ZONAUTARA.com – Malam itu, Rabu (20/8/2025), gedung DPRD Sitaro di Kelurahan Bebali seketika gelap gulita. Lampu mati, listrik padam, dan seluruh ruang rapat paripurna hanya diterangi cahaya ponsel para anggota dewan.
Namun, di tengah kegelapan itulah sebuah keputusan besar diambil. Rencana Pembangunan Jangka Menengah Daerah (RPJMD) 2025–2029—dokumen yang akan menentukan arah pembangunan Siau Tagulandang Biaro lima tahun ke depan—disahkan menjadi Peraturan Daerah.
Bupati Chyntia Kalangit dan Ketua DPRD Djon Ponto Janis tetap melanjutkan sidang. Palu diketuk dalam temaram, tanda sahnya visi besar “Sitaro Masadada: Maju, Sejahtera, Damai, dan Dahsyat.” Momen bersejarah itu justru terjadi di ruang yang gelap, di sebuah kabupaten yang masih berjuang mendapatkan listrik stabil.
“Rapat sepenting ini harus digelar dalam gelap.
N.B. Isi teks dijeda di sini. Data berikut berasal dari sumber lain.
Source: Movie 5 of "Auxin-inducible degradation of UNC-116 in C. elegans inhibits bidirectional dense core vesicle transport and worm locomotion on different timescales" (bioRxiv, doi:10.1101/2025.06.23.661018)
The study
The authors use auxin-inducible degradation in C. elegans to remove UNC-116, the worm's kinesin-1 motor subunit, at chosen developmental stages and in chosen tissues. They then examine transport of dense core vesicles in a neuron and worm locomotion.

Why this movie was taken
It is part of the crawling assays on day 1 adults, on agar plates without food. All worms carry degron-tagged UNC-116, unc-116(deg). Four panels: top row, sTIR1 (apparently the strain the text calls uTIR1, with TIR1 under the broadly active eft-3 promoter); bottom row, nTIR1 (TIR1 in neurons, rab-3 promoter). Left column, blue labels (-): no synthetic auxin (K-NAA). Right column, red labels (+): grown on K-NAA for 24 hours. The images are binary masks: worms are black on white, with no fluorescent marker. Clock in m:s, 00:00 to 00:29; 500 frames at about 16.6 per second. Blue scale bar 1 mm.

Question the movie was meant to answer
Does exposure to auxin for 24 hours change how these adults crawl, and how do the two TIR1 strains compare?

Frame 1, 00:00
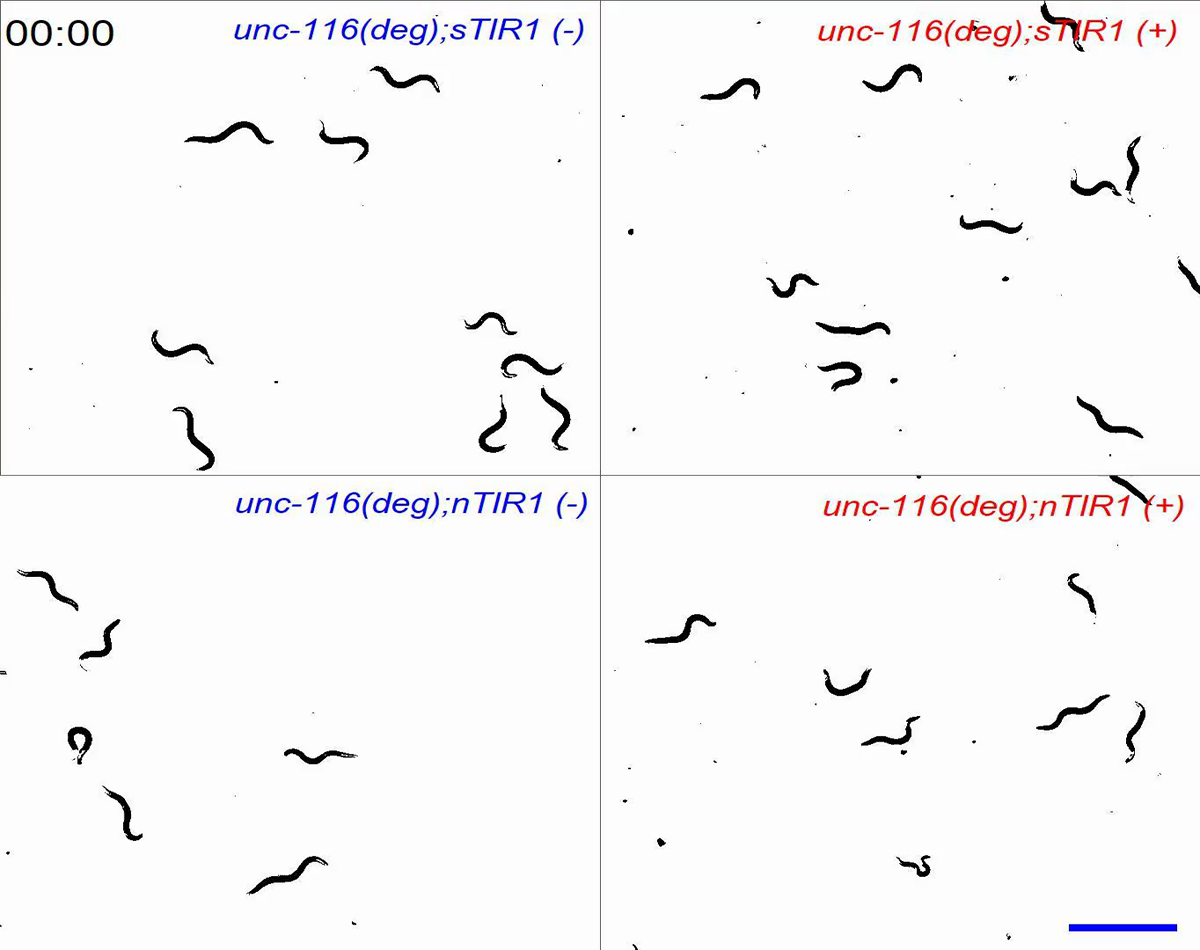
Each adult crawls by passing dorsoventral bends along its body. Cholinergic motor neurons contract muscle on one side while GABAergic neurons relax the opposite side, and the agar turns the travelling wave into thrust. Off food, worms normally roam, breaking forward runs with reversals and sharp omega turns.

This circuit depends on long neurites supplied from the cell body. Kinesin-1, with UNC-116 as its motor subunit, walks along microtubules carrying cargo, and it contributes to the delivery of dense core vesicles, which hold neuropeptides, and of other synaptic components. With K-NAA, TIR1 should mark degron-tagged UNC-116 for proteasomal destruction, broadly in sTIR1 worms and only in neurons in nTIR1 worms. Comparing the strains asks whether neuronal loss alone can explain any crawling defect in adults whose nervous system was built with the motor present.

The 24-hour exposure is already over, so any depletion precedes this frame. Worms in all four groups hold S-shaped bends, so treated animals can still form alternating body curves and are not uniformly limp or coiled. Tight curls occur with and without auxin: one untreated nTIR1 worm is looped, while a treated sTIR1 worm is hooked. Posture alone cannot show whether these waves are propagating; that needs the next frames.

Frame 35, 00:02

PLN benar-benar tidak berkinerja baik. Masyarakat sudah sangat dirugikan,” ujar Djon lantang, mengekspresikan keresahan yang sudah lama dirasakan warga kepulauan.
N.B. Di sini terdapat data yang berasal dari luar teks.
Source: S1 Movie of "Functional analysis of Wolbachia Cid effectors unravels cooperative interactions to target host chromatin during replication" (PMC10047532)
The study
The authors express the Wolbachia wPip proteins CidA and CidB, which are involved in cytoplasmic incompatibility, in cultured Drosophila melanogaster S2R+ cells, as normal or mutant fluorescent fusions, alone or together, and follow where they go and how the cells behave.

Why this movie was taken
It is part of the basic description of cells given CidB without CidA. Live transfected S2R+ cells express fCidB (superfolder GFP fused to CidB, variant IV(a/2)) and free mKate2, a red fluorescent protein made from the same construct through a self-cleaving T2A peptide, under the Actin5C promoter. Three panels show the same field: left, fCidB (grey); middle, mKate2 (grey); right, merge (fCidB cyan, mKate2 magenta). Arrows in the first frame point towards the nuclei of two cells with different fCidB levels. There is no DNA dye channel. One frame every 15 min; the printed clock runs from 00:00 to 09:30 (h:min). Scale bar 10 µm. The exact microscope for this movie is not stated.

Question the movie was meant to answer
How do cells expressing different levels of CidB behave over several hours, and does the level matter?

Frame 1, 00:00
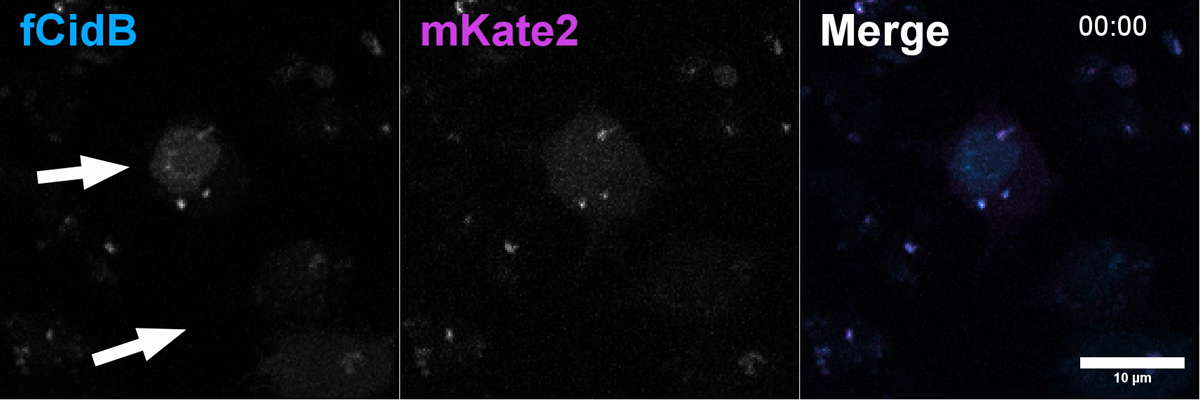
These Drosophila S2R+ cells are making a Wolbachia toxin without its antidote. In mosquitoes and transgenic flies, CidB acts in cytoplasmic incompatibility, in which paternal chromatin fails at the first embryonic division; CidA binds CidB and counteracts it. CidB carries a deubiquitylase domain, but its critical targets remain unsettled (PMC6881146). Here Actin5C drives one transcript, and T2A separates fCidB from mKate2 during translation, so mKate2 reports construct expression and outlines the cell while fCidB goes where CidB takes it. With expression varying between transfected cells, the experiment can ask whether dose decides if a cell stays interphase, divides or dies.

At the start, the upper cell is intact and apparently in interphase: fCidB is concentrated in a rounded, off-centre compartment about 7 µm across, matching the nucleus the arrow indicates, while mKate2 spreads through nucleus and cytoplasm. Nuclear retention or import therefore probably acts on CidB itself, though no DNA dye confirms the boundary. The second arrowed cell expresses far less and shows only a faint, nucleus-sized fCidB signal. A third cell, at the field edge, differs in kind: it has a diffuse, non-nuclear fCidB-channel signal, more than half as strong as the upper nucleus, with hardly any mKate2, so intact fCidB cannot be assumed there. Puncta bright in both channels, including outside clearly expressing cells, are probably autofluorescent granules or debris rather than CidB assemblies. Neither death nor division is evident yet.

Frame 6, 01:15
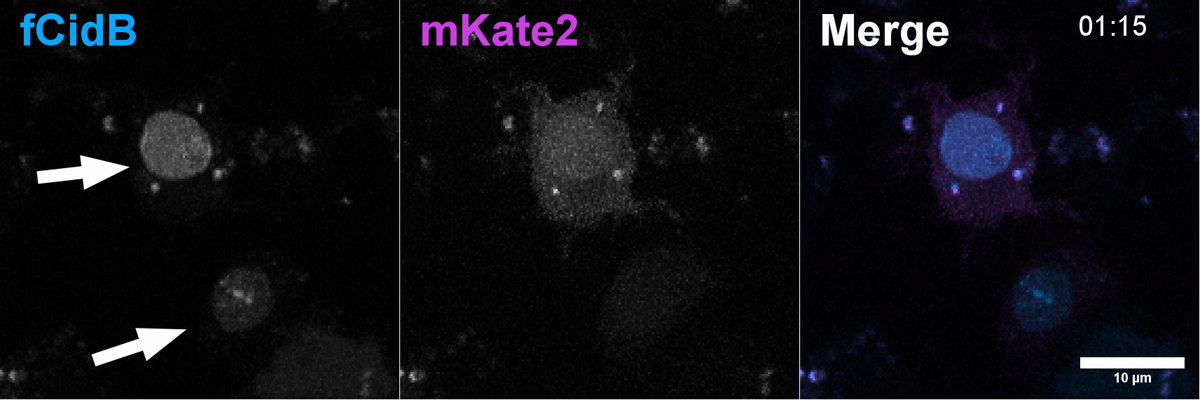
Both cells stay in interphase and keep accumulating CidB, but it is organised differently in each nucleus. In the upper cell, nuclear fCidB rises in every frame and about doubles by 01:15 while the nucleus stays near 7 µm across; mKate2 doubles with it, so continued synthesis is the likely cause. mKate2 remains both nuclear and cytoplasmic while fCidB is almost entirely nuclear, strengthening the case for CidB-specific import or retention. This cell also spreads and extends thin processes, so the high dose has not yet visibly damaged it.

In the low expresser, nuclear fCidB also about doubles, and a bar about 1.5 µm long, apparent by 00:30, persists and changes orientation, looking more broken by 01:15. mKate2 shows no matching bar, which argues against an autofluorescent granule. It superficially resembles a metaphase plate, but the surrounding nuclear pool stays confined and the cell does not round up; in this study's cells that also make CidA, CidB-coated mitotic chromosomes form a plate spanning most of a rounded cell. A local fCidB assembly is more likely. In the study's Hoechst-stained cells, similar CidB bars and foci lie on or beside the heterochromatin around the nucleolus, so that is the probable site; without a DNA dye here it remains a guess.

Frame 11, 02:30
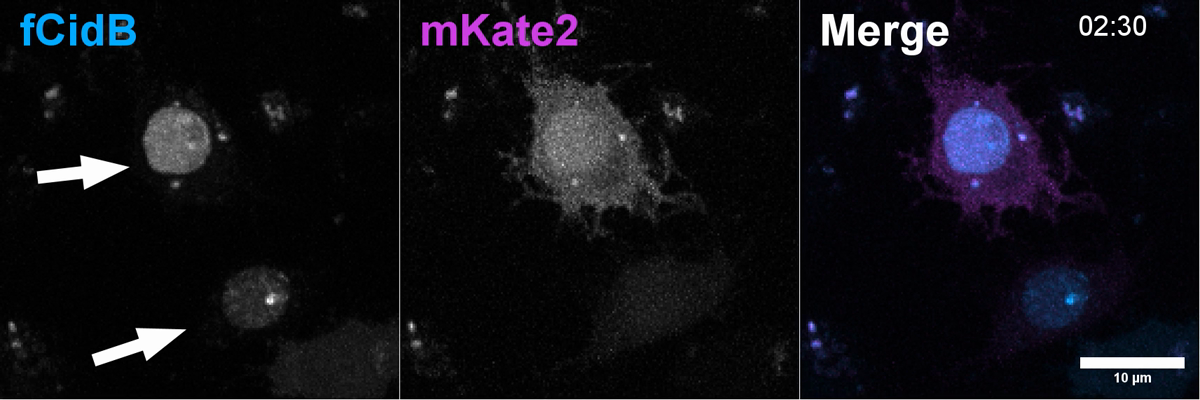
Both cells are still in interphase and still loading CidB into their nuclei: by 02:30 nuclear fCidB has risen by about a third in each since 01:15, without any change in nuclear size. The low expresser's fCidB assembly also goes from a bar to a compact focus. The bar keeps turning and is still elongated at 02:00. By 02:15 it is a bright spot off-centre in the nucleus, and it stays that way at 02:30. Either the assembly has condensed, or the bar has rotated to be seen end-on; one optical view cannot separate these. A bar that lasts about 90 minutes inside a confined nuclear pool, then becomes a single spot with no separation into two masses, further weakens the metaphase-plate reading.

The high expresser keeps its nuclear fCidB pool and remains active: its mKate2-filled body draws in around 01:30, then respreads with branching processes that change every frame. Its cytoskeleton and adhesion therefore still work, and this CidB dose has not caused visible collapse.

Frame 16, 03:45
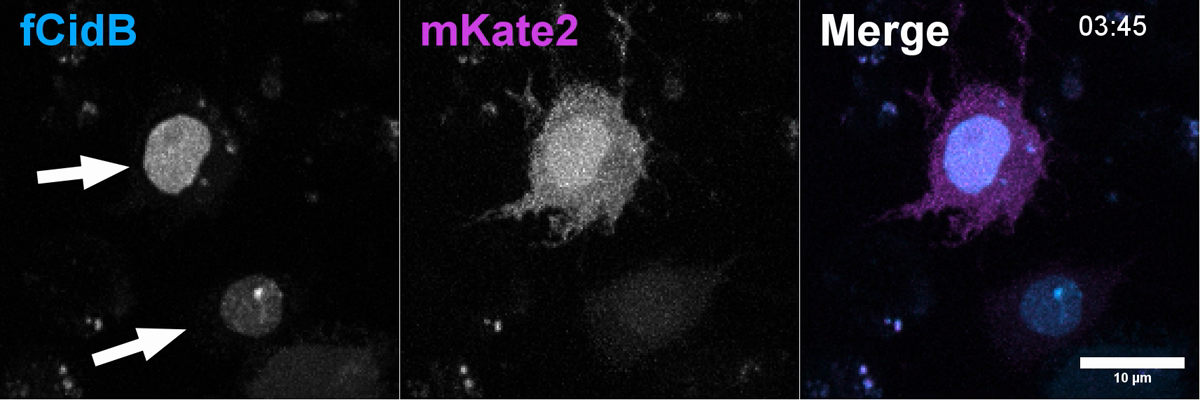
The low expresser's CidB assembly is not condensing for good. The spot seen at 02:30 is a short bar again by 02:45, stays elongated through 03:30, when bright patches gather around it, and is a compact spot with a faint tail at 03:45. That reversal favours a persistent rod that tilts or turns within the nucleus, although reversible reshaping remains possible. Nuclear fCidB stays confined around it and the cell remains spread, so interphase still fits best.

In the high expresser, which has gained another quarter in nuclear fCidB since 02:30, the nucleus goes from nearly round to flattened and then notched on one side between 03:15 and 03:45. Its sharp fCidB edge argues against envelope breakdown; cytoskeletal forces or a neighbouring organelle probably deform it. A dimmer nuclear patch may be the nucleolus partly excluding CidB, as in the study's Hoechst-stained cells, where a CidB-free hole lies beside the bright heterochromatin. The cell also sends a long, thin process toward the low expresser by 03:15, no longer visible at 03:45, so its cortex is still remodelling. Neither dose has visibly caused division or death yet.

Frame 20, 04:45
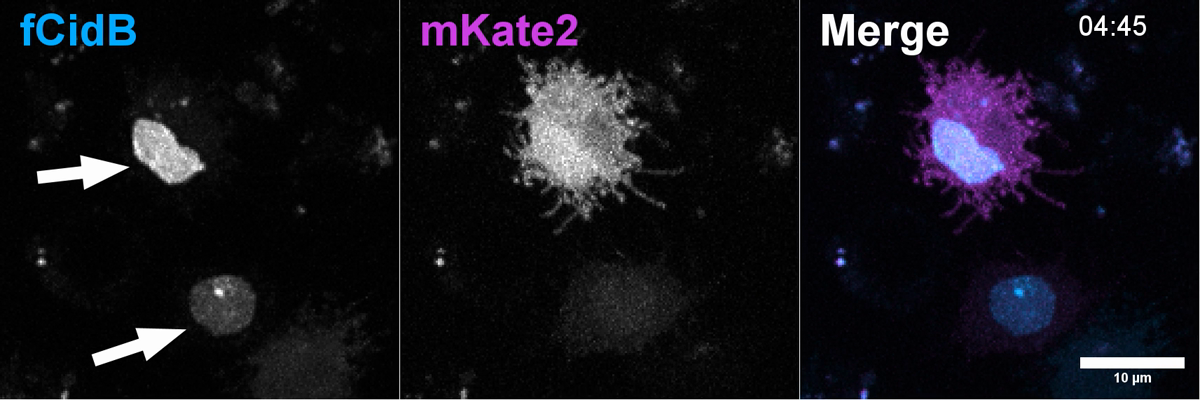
The high expresser's nucleus has begun to shrink and buckle, the first sign that this cell may be in trouble. The 03:45 notch was transient: the nucleus is a smooth oval at 04:00 and still rounded at 04:15. By 04:30 one side is flat with angular corners, and by 04:45 the nucleus is narrow, lobed and clearly smaller in this optical plane. fCidB brightens as it narrows, so the pool is probably being concentrated rather than lost, and its sharp edge means the nucleus still retains it. An mKate2-poor cytoplasmic region lies against the flattened face, so a vacuole or organelle may be pressing on it; early pyknosis is the other possibility.

The cell swaps its few long processes for a dense fringe of short ones by 04:45, suggesting its edge is retracting, though earlier withdrawals reversed. The low expresser keeps a round nucleus, a compact CidB focus and a spread body, so the two cells may be diverging with dose.

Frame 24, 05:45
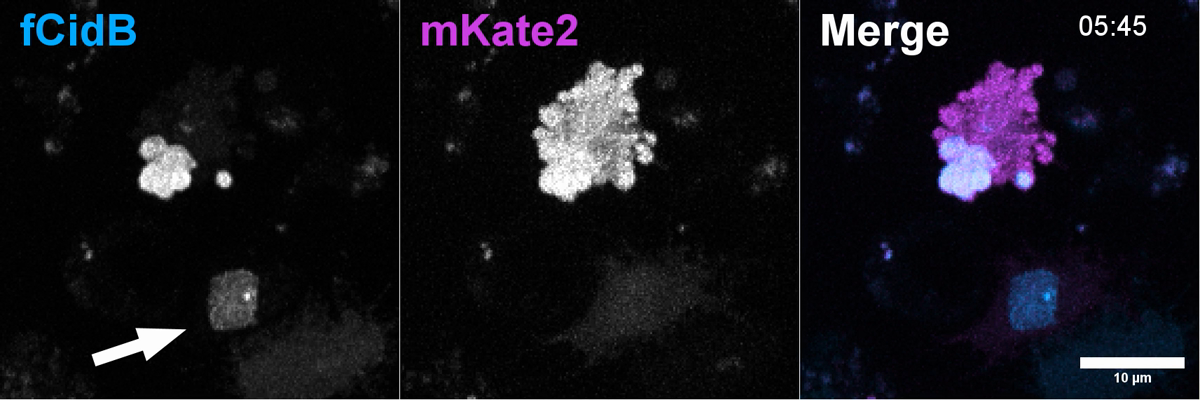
The high expresser is now dying, in a way that looks apoptotic. At 05:00 it still extends thin processes around an angular nucleus; by 05:15 it has withdrawn most of them and its edge is beading, and by 05:30 rounded blebs cover the margin. In other cells, caspase-activated ROCK drives the actomyosin contraction that produces such blebs and helps tear the nucleus (PMC8508646). The nucleus then pushes out a thin arm at 05:30, and by 05:45 is a cluster of rounded lobes with a seemingly separate fragment about 1.5 µm across inside a bleb. This supports the pyknosis reading of 04:45 over simple organelle pressure. mKate2 stays inside, so the plasma membrane has probably not ruptured, and fCidB stays with the nuclear pieces, with no clear release into the cytoplasm.

The low expresser spreads and elongates, its CidB rod still alternating between bar and spot; its nucleus turns squarish and slightly smaller at 05:45, perhaps from cytoskeletal tension. The contrast fits dose-dependent toxicity, but one cell per dose, without a caspase marker or mKate2-only control, cannot exclude expression load or phototoxicity.

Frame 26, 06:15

Foto dari ruang sidang malam itu begitu kuat: pemimpin daerah, para wakil rakyat, dan dokumen penting tentang masa depan ditandatangani dengan cahaya seadanya. Sebuah simbol ironis dari kehidupan di wilayah 3T (tertinggal, terdepan dan terluar), daerah perbatasan, yang sedang bermimpi besar tetapi masih tertatih memenuhi kebutuhan dasarnya.
Sitaro punya arah baru, tetapi juga pekerjaan rumah besar: memastikan listrik menyala terang, agar pembangunan tak lagi digariskan dalam gelap.